Doch bereits jetzt ist das Projekt ein Lehrstück des Rohstoffparadoxes – ein weiteres Beispiel, wie die Bevölkerung eines ressourcen- und konfliktreichen Gebiets zwischen den Interessen globaler Unternehmen und lokaler Eliten aufgerieben wird. Lange vor der operationellen Phase haben die zunehmenden Konflikte mindestens acht Todesopfer gefordert. Gemäss philippinischen Zeitungsberichten kommt es immer wieder zu Kämpfen zwischen bewaffneten Indigenengruppen und dem Militär. Aufsehen erregte ein Gewaltverbrechen im letzten Oktober, bei dem Soldaten die Ehefrau und zwei Söhne eines flüchtigen militanten Indigenenführers erschossen hatten.

Zentralregierung gegen Provinz

«Die Philippinen haben eine lange, dunkle Geschichte des Rohstoffabbaus», sagt Gillarme Joy Pelino. Der katholische Pfarrer leitet das Social Action Center der Diözese Marbel, in der grosse Teile des 96 Quadratkilometer umfassenden Minenprojekts liegen. Pelino setzt sich seit Jahren vehement für die indigene und arme Bevölkerung der Region ein. «Es ist eine totale Liberalisierung des Rohstoffsektors, von der im Land nur eine kleine Elite profitiert», sagt der zierliche 33-Jährige, «denn eine Industriepolitik, mit der lokale Produktionsstätten und Arbeitsplätze geschaffen würden, existiert nicht.»

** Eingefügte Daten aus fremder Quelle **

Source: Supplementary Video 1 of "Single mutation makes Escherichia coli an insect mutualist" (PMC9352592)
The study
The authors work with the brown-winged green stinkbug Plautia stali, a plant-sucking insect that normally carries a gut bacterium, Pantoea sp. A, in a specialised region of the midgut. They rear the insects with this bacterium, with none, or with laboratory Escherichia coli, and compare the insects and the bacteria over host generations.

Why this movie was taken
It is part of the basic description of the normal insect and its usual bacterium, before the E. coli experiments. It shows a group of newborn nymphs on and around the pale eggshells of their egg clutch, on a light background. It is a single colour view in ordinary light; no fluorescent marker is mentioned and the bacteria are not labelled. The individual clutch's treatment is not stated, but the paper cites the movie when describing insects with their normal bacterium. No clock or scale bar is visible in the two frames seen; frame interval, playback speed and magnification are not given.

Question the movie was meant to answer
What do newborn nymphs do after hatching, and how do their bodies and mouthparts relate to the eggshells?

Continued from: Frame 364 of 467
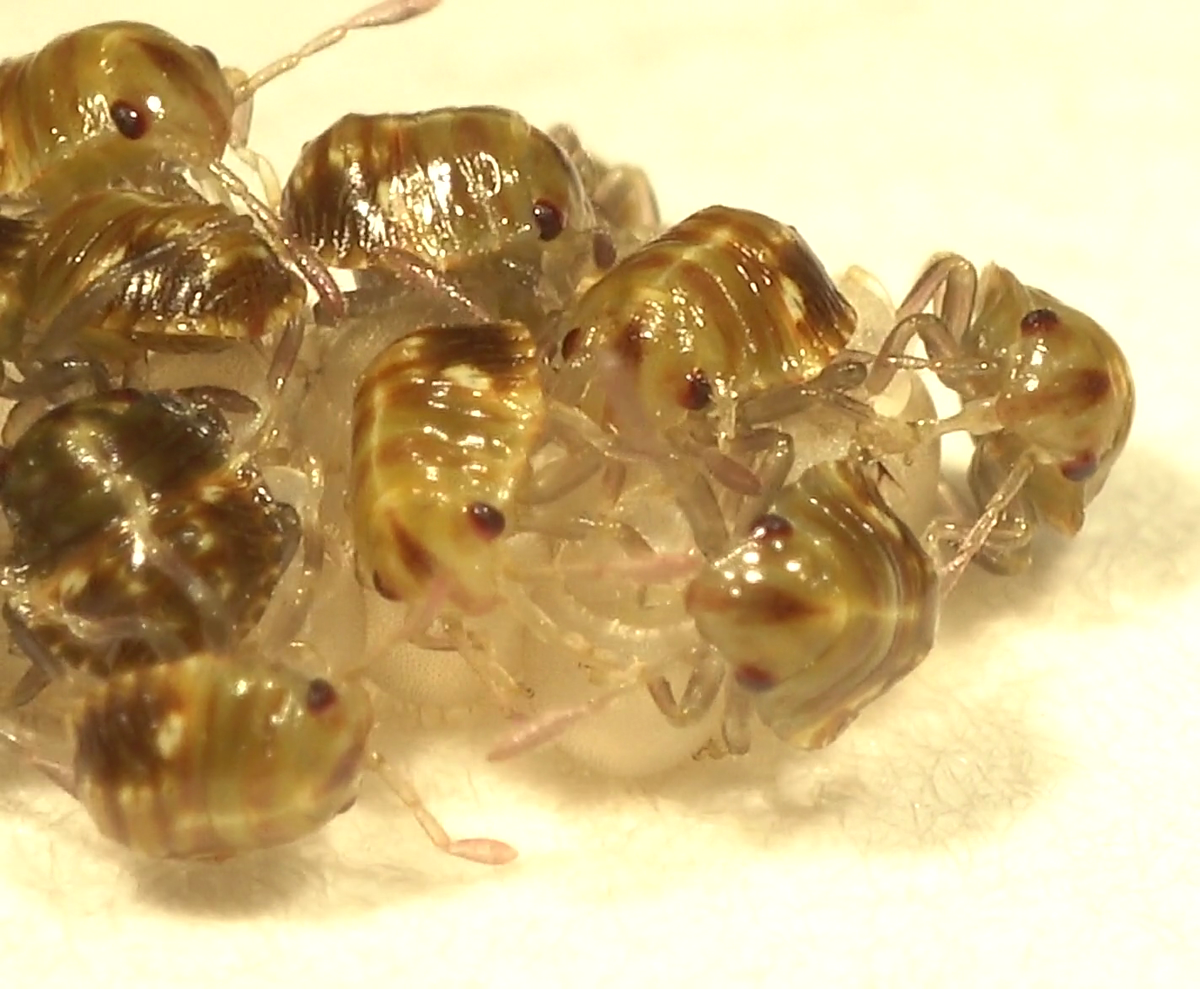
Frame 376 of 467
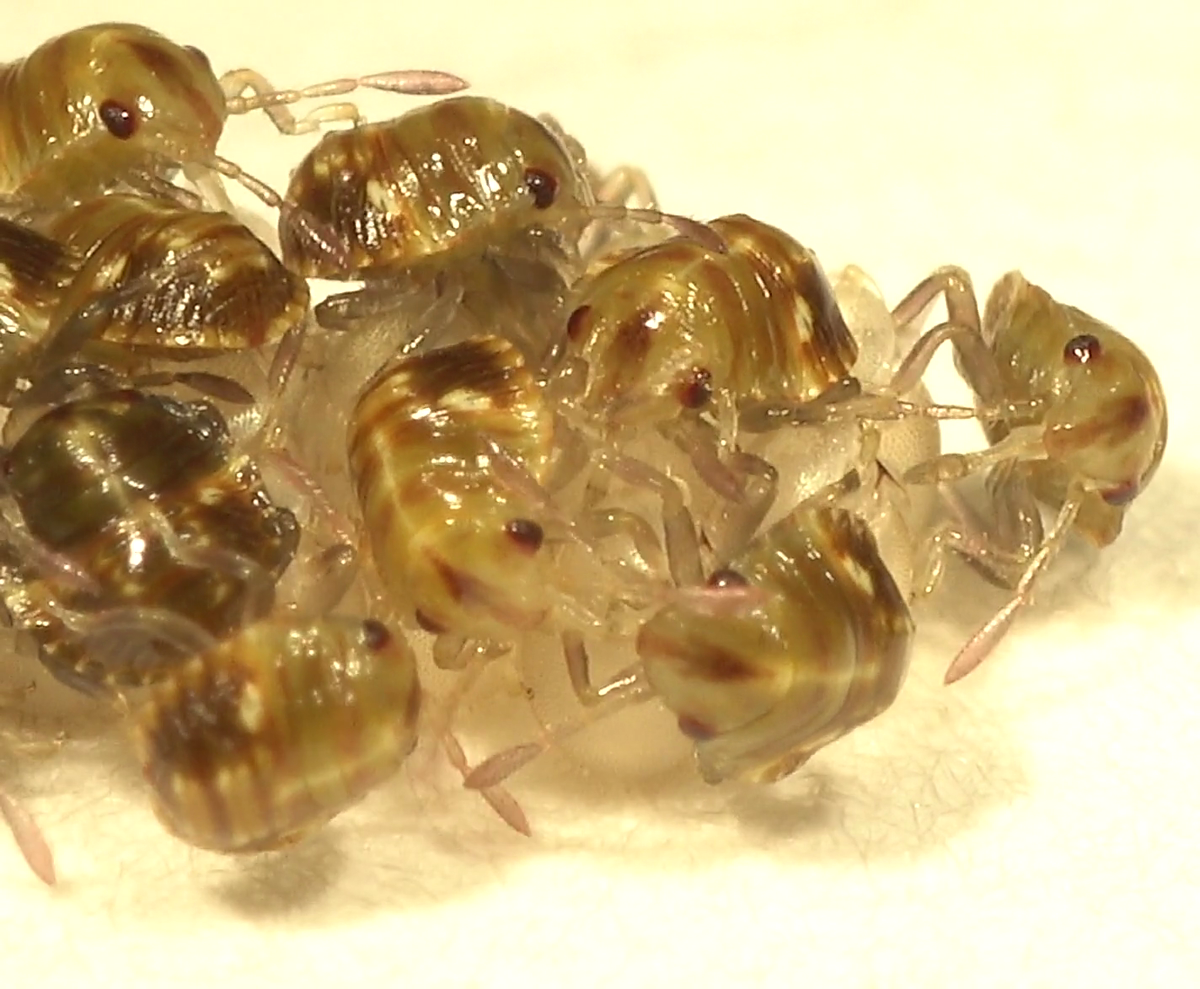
The outermost nymph pulls its labium back out of the clutch, which shows for the first time that it was not firmly anchored. As the head draws outward, the rod comes with it: the joints appear one after another, then the dark, tapered end slides into view across the patterned shell wall and ends resting over it. A labium held by deeply inserted stylets should have stayed put as the head moved, so the nymph is leaving one spot, perhaps to test another. An antenna swings down outside meanwhile.

The front nymph walks farther into the clutch, then nearly halts and lets its antennae do the exploring, so its walk was indeed local searching. It moves quickly at first, its head coming in beside the central nymph. An antennal tip, probably its own, lifts from the central nymph's face and then lies along that sibling's flank.

The others keep renewing contact. The lower outer nymph edges inward under the central nymph's antenna, which reaches its head near the eye, and it does not recoil. The central nymph's labium is lost from view as its head comes forward over the front shell. Behind it, the sibling extends an antenna over the back of the nymph above the opened shell and tilts late on. Such tolerated touch probably helps maintain the aggregation. *Pantoea* uptake remains unproven.

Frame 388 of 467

Seit Jahrzehnten verkündet die Regierung in der weit entfernten Hauptstadt Manila, der Rohstoffsektor sei ein zentraler Pfeiler der wirtschaftlichen und sozialen Entwicklung – obwohl der Bergbau 2011 gerade mal 1 Prozent zur Wirtschaftsleistung und gar nur 0,6 Prozent zur Gesamtbeschäftigung beitrug. Die Regierungsstellen ebneten denn auch diesem gigantischen Bergbauprojekt den Weg: mit Steuererleichterungen, lascher Anwendung von Umweltschutzbestimmungen, Vernachlässigung der Indigenenrechte bis hin zu militärischem Schutz des Projekts.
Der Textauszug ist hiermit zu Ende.